Length of key in bytes.

nacl.secretbox.nonceLength = 24

Length of nonce in bytes.

nacl.secretbox.overheadLength = 16

Length of overhead added to secret box compared to original message.

Scalar multiplication

Implements e25519.

nacl.scalarMult(n, p)

Multiplies an integer n by a group element p and returns the resulting group element.

nacl.scalarMult.base(n)

Multiplies an integer n by a standard group element and returns the resulting group element.

nacl.scalarMult.scalarLength = 32

Length of scalar in bytes.

nacl.scalarMult.groupElementLength = 32

Length of group element in bytes.

Signatures

Implements ed25519.

nacl.sign.keyPair()

Generates new random key pair for signing and returns it as an object with publicKey and secretKey members:

{
   publicKey: ...,  // Buffer with 32-byte public key
   secretKey: ...   // Buffer with 64-byte secret key
}

nacl.sign.keyPair.fromSecretKey(secretKey)

Returns a signing key pair with public key corresponding to the given 64-byte secret key. The secret key must have been generated by nacl.sign.keyPair or nacl.sign.keyPair.fromSeed.

nacl.sign.keyPair.fromSeed(seed)

Returns a new signing key pair generated deterministically from a 32-byte seed. The seed must contain enough entropy to be secure.
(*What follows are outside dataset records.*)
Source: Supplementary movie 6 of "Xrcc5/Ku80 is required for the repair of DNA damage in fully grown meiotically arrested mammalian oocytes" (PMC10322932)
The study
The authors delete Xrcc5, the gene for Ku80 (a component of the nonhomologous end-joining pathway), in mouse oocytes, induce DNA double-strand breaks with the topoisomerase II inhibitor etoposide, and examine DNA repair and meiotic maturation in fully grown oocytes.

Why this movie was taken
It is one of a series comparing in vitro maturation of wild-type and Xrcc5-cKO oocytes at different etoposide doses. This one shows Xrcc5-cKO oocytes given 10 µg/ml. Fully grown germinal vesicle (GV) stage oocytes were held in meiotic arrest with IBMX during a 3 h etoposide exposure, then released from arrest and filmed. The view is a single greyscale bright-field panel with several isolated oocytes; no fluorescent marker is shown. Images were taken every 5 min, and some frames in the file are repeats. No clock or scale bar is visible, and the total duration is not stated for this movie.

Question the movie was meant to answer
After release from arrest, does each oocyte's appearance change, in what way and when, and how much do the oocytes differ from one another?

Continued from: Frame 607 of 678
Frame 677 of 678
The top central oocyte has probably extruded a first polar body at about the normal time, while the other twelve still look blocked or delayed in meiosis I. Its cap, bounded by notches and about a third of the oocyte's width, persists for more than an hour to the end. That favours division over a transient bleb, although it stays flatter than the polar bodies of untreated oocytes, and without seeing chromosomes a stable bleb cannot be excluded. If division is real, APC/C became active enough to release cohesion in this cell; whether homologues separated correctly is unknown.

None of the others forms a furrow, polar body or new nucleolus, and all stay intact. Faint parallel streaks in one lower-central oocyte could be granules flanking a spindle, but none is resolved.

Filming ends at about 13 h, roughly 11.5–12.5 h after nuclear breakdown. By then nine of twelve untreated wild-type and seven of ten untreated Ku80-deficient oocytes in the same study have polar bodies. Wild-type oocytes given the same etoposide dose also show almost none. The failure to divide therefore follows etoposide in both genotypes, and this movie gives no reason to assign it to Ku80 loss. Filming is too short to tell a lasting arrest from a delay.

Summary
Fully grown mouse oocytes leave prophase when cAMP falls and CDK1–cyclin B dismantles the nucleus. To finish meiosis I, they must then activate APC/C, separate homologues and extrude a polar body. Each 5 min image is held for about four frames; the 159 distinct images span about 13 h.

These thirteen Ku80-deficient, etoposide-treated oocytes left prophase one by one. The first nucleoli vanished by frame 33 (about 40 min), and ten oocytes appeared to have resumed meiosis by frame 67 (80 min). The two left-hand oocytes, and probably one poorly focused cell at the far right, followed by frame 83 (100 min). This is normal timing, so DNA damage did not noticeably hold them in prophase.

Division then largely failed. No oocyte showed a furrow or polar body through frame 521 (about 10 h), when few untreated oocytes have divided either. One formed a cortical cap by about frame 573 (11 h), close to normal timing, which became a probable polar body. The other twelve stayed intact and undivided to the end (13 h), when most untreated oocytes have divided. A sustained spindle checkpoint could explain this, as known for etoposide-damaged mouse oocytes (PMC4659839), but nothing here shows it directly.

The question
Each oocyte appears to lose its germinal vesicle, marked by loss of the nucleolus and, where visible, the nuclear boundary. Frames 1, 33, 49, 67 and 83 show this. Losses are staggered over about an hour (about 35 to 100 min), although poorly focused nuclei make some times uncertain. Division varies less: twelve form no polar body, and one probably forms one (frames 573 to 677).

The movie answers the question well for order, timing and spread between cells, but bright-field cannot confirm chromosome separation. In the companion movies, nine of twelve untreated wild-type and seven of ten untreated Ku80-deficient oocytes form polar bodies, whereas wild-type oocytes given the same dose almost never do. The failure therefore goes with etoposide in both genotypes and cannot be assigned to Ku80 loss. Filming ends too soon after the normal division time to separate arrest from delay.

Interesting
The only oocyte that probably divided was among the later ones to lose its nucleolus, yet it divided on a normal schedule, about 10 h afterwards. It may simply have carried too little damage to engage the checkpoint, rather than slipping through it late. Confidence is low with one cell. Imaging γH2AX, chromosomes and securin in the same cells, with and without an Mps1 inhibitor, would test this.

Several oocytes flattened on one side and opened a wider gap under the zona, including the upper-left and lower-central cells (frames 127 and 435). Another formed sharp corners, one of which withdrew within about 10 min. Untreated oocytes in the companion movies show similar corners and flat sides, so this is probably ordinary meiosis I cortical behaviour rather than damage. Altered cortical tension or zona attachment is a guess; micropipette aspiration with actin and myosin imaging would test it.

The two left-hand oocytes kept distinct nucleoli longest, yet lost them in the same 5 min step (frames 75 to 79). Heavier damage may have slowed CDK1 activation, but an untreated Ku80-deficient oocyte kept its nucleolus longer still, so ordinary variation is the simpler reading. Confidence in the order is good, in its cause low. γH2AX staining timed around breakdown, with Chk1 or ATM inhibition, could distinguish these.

This method is not recommended for general use: instead, use nacl.sign.keyPair to generate a new key pair from a random seed.

nacl.sign(message, secretKey)

Signs the message using the secret key and returns a signed message.

nacl.sign.open(signedMessage, publicKey)

Verifies the signed message and returns the message without signature.

Returns null if verification failed.

nacl.sign.detached(message, secretKey)

Signs the message using the secret key and returns a signature.

nacl.sign.detached.verify(message, signature, publicKey)

Verifies the signature for the message and returns true if verification succeeded or false if it failed.

nacl.sign.publicKeyLength = 32

Length of signing public key in bytes.

nacl.sign.secretKeyLength = 64

Length of signing secret key in bytes.

nacl.sign.seedLength = 32

Length of seed for nacl.sign.keyPair.fromSeed in bytes.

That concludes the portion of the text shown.